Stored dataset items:

╭──

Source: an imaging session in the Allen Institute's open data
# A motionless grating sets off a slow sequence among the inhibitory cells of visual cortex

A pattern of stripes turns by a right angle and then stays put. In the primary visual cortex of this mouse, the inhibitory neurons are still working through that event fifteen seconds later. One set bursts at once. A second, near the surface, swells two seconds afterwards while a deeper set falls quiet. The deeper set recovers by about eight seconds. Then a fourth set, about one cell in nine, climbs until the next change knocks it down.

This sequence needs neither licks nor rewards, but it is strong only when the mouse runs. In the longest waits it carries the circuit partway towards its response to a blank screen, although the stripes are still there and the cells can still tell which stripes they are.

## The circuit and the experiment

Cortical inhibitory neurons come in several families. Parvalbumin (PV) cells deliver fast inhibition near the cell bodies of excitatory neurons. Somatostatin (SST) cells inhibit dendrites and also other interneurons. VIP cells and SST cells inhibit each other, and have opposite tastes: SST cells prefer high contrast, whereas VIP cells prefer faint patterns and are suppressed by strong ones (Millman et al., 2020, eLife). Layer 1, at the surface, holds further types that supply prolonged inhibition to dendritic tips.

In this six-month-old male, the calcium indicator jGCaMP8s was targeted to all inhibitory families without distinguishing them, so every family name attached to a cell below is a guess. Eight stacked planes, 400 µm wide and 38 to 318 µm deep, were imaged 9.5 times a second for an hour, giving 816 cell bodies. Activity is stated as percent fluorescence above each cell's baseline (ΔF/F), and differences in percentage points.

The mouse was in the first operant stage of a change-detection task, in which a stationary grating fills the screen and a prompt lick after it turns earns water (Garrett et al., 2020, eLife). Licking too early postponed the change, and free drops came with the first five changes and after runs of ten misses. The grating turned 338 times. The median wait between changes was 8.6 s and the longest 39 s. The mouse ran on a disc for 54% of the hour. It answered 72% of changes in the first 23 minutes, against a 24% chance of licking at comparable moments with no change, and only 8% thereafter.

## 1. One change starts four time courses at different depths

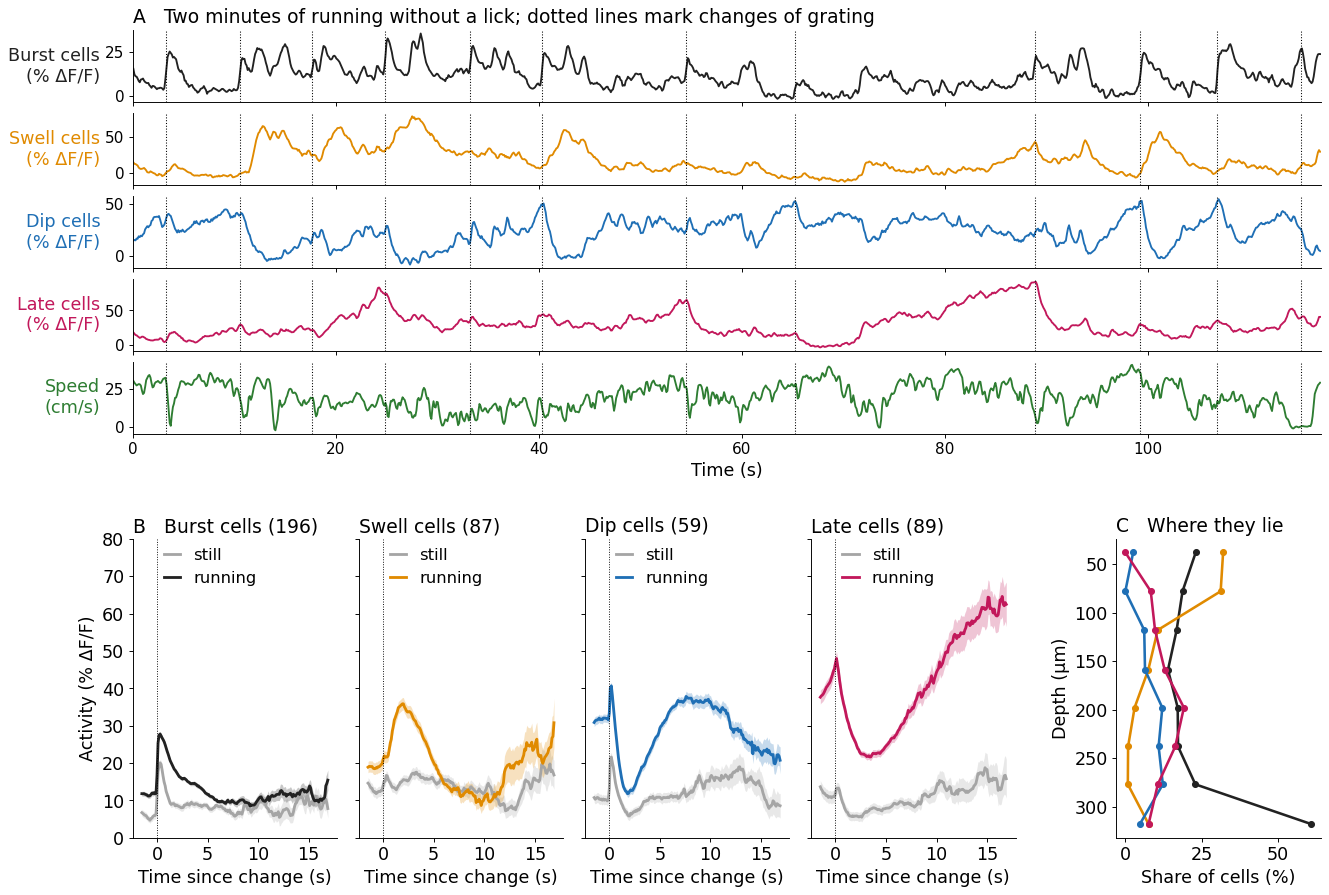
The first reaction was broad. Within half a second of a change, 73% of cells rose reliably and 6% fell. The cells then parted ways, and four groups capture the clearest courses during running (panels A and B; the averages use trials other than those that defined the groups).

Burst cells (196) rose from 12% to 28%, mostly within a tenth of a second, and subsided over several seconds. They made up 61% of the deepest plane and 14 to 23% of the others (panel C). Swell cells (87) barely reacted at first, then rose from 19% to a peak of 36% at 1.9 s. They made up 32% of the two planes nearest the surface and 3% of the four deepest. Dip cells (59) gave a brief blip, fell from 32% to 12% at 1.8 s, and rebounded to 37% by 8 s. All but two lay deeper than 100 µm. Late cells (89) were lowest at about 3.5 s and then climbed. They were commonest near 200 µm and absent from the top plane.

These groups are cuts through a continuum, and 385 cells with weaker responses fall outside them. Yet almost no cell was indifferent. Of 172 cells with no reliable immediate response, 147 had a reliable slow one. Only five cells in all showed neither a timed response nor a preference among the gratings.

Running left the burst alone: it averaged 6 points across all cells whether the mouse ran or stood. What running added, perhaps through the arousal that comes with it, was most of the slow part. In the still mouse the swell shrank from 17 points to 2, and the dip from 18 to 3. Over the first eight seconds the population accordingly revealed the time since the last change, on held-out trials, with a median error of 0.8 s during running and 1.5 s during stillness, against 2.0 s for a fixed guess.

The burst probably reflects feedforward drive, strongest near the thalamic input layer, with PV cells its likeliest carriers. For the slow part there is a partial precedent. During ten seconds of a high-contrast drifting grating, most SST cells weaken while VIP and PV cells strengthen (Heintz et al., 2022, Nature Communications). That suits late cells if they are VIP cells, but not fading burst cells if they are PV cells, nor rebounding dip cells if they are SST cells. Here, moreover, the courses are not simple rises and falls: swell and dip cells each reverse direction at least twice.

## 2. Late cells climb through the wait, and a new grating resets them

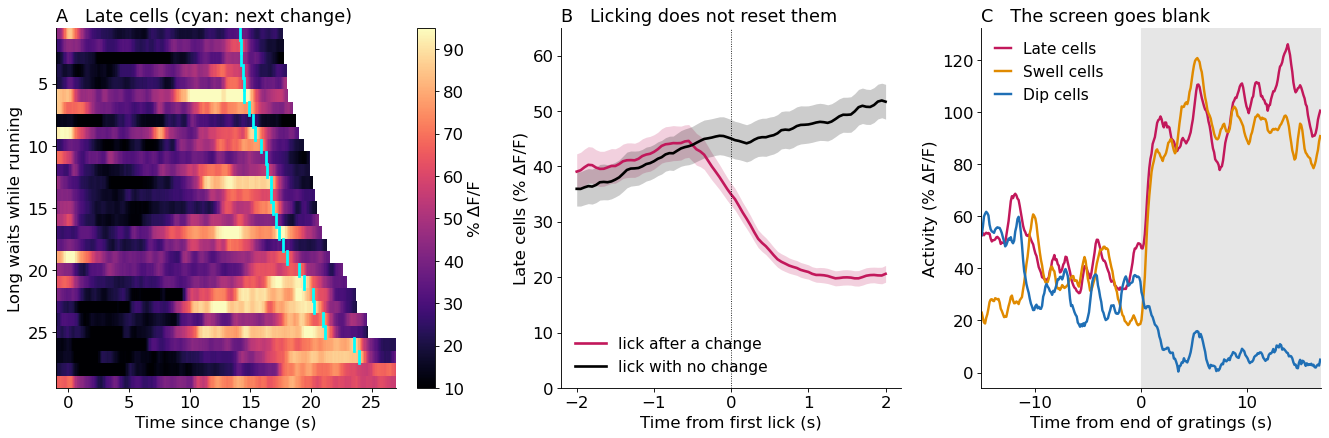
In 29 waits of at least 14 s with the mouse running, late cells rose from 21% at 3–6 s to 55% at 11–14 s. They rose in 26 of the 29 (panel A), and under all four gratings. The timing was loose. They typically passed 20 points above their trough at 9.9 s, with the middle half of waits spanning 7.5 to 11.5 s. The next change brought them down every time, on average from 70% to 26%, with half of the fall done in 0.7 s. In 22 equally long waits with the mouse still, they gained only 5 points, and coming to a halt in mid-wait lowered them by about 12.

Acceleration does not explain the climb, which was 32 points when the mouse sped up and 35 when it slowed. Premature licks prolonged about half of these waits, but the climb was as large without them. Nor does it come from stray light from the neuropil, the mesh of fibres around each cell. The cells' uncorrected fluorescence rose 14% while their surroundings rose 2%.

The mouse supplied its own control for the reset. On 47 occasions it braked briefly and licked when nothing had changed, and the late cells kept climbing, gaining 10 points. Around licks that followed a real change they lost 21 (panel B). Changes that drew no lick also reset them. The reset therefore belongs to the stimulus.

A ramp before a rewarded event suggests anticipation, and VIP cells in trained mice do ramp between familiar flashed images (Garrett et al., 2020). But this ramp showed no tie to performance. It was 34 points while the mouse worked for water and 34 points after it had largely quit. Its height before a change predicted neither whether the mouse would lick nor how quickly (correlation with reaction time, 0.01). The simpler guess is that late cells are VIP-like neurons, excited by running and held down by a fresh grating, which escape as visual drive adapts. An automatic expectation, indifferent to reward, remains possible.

╰──

▶ _PROBLEM STATEMENT_
Using the data above, extract exactly the lines from the one that holds "Burst cells (196)" to the one that holds "These groups are", both ends included, and no others.

▶ _ANSWER BOX_
Burst cells (196) rose from 12% to 28%, mostly within a tenth of a second, and subsided over several seconds. They made up 61% of the deepest plane and 14 to 23% of the others (panel C). Swell cells (87) barely reacted at first, then rose from 19% to a peak of 36% at 1.9 s. They made up 32% of the two planes nearest the surface and 3% of the four deepest. Dip cells (59) gave a brief blip, fell from 32% to 12% at 1.8 s, and rebounded to 37% by 8 s. All but two lay deeper than 100 µm. Late cells (89) were lowest at about 3.5 s and then climbed. They were commonest near 200 µm and absent from the top plane.

These groups are cuts through a continuum, and 385 cells with weaker responses fall outside them. Yet almost no cell was indifferent. Of 172 cells with no reliable immediate response, 147 had a reliable slow one. Only five cells in all showed neither a timed response nor a preference among the gratings.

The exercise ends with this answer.